- Provided records:
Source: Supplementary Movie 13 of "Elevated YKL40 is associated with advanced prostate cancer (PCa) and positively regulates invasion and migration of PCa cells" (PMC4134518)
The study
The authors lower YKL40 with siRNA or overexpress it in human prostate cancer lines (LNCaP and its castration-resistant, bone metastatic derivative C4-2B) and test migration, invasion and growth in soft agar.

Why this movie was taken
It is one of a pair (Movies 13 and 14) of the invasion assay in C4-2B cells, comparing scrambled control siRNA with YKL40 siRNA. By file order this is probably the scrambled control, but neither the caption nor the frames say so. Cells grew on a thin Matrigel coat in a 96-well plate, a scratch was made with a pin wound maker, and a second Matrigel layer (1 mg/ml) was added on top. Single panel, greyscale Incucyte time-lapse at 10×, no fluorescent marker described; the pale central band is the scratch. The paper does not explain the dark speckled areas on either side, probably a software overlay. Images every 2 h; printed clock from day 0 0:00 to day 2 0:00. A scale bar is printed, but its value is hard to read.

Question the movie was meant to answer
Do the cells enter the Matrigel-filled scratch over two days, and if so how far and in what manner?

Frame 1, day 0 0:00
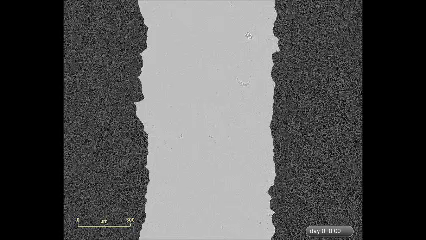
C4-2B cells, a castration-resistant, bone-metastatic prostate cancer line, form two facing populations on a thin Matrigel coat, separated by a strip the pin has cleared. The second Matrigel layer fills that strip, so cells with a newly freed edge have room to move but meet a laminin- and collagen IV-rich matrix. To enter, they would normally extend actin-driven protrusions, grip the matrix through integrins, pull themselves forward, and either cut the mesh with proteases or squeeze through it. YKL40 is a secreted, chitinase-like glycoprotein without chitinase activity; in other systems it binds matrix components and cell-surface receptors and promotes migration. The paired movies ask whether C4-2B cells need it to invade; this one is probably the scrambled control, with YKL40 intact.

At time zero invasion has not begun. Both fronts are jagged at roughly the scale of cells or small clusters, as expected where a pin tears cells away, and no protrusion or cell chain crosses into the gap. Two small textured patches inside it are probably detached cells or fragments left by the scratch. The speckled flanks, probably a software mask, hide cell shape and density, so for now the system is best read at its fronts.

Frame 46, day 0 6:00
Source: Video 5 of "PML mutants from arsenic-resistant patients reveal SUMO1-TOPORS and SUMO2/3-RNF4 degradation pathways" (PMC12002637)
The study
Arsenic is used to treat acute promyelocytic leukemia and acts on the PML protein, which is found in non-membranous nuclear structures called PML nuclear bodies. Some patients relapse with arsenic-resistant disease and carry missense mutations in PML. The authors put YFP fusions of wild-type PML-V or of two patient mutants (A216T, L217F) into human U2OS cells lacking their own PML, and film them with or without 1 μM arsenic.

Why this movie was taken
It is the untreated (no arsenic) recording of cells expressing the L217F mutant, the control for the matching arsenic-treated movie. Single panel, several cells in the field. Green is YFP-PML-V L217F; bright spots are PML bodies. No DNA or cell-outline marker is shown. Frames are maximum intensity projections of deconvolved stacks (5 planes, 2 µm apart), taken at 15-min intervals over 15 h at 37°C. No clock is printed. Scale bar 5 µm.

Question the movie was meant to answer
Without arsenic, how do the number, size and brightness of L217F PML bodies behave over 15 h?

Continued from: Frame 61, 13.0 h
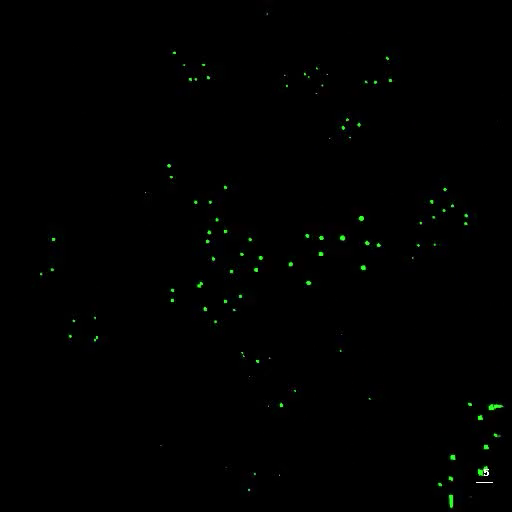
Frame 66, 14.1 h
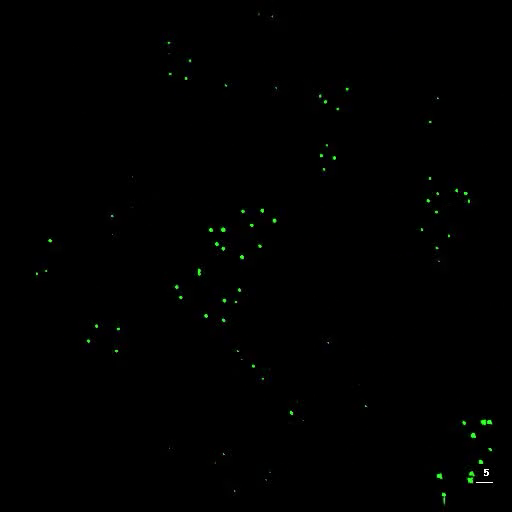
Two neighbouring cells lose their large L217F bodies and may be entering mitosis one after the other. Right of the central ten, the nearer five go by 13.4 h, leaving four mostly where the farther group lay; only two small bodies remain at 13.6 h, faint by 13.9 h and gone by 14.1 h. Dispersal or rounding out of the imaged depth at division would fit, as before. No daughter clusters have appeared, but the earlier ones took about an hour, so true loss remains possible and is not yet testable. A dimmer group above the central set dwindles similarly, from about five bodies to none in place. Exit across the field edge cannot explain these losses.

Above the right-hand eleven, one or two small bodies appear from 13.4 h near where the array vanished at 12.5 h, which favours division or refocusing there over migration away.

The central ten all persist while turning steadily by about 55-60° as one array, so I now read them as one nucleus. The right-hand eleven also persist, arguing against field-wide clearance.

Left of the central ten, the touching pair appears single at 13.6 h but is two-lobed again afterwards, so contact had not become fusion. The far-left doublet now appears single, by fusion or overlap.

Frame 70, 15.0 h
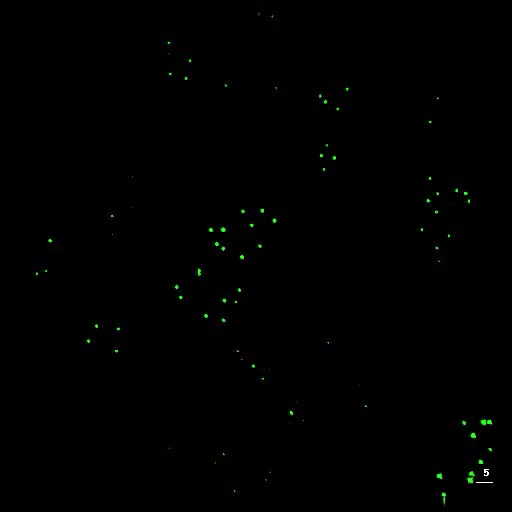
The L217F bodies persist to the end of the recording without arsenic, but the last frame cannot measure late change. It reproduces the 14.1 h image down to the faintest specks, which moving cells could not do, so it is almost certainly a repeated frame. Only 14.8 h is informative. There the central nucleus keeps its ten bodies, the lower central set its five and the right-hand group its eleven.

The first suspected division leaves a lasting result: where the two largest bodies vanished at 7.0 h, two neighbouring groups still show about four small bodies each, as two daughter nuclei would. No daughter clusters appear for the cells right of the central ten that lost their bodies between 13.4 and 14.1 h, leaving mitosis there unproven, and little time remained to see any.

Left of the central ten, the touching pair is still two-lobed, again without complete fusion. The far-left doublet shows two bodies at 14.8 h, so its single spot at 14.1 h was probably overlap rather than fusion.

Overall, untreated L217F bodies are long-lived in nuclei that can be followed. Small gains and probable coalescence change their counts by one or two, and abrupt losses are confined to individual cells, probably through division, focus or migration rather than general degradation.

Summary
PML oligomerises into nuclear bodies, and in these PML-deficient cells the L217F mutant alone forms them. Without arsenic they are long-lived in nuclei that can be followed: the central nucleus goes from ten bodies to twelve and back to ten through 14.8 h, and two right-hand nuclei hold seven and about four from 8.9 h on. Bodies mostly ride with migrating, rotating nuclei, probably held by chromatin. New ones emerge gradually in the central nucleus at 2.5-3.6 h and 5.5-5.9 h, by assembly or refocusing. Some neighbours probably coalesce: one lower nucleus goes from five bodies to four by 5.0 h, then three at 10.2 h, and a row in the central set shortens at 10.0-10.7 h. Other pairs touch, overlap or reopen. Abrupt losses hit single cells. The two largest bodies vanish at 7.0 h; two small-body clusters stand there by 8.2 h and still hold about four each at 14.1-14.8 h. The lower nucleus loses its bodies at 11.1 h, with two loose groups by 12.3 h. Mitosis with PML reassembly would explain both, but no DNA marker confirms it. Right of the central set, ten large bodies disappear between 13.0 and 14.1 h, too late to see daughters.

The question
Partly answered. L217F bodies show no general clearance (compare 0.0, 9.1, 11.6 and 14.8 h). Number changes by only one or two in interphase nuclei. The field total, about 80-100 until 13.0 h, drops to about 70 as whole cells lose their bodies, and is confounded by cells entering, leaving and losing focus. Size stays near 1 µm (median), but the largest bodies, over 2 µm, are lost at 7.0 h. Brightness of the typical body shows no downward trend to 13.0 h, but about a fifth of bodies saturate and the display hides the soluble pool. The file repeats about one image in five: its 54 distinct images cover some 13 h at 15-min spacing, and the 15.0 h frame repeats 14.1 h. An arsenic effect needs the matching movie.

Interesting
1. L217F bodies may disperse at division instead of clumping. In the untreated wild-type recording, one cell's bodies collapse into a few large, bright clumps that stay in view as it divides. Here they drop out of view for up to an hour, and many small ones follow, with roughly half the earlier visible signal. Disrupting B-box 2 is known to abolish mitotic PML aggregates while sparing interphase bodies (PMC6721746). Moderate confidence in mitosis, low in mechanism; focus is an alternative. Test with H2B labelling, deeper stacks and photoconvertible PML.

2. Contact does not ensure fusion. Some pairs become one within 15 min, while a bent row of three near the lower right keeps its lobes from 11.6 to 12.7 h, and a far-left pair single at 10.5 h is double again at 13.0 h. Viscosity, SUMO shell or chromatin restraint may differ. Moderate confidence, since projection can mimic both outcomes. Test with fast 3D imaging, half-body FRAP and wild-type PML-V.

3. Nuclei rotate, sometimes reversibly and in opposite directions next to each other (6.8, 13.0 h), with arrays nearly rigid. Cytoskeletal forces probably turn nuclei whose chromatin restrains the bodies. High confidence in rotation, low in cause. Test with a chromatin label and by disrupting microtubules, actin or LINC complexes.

- What you should do: Extract every line above containing the word "Source".

- Result below:
Source: Supplementary Movie 13 of "Elevated YKL40 is associated with advanced prostate cancer (PCa) and positively regulates invasion and migration of PCa cells" (PMC4134518)
Source: Video 5 of "PML mutants from arsenic-resistant patients reveal SUMO1-TOPORS and SUMO2/3-RNF4 degradation pathways" (PMC12002637)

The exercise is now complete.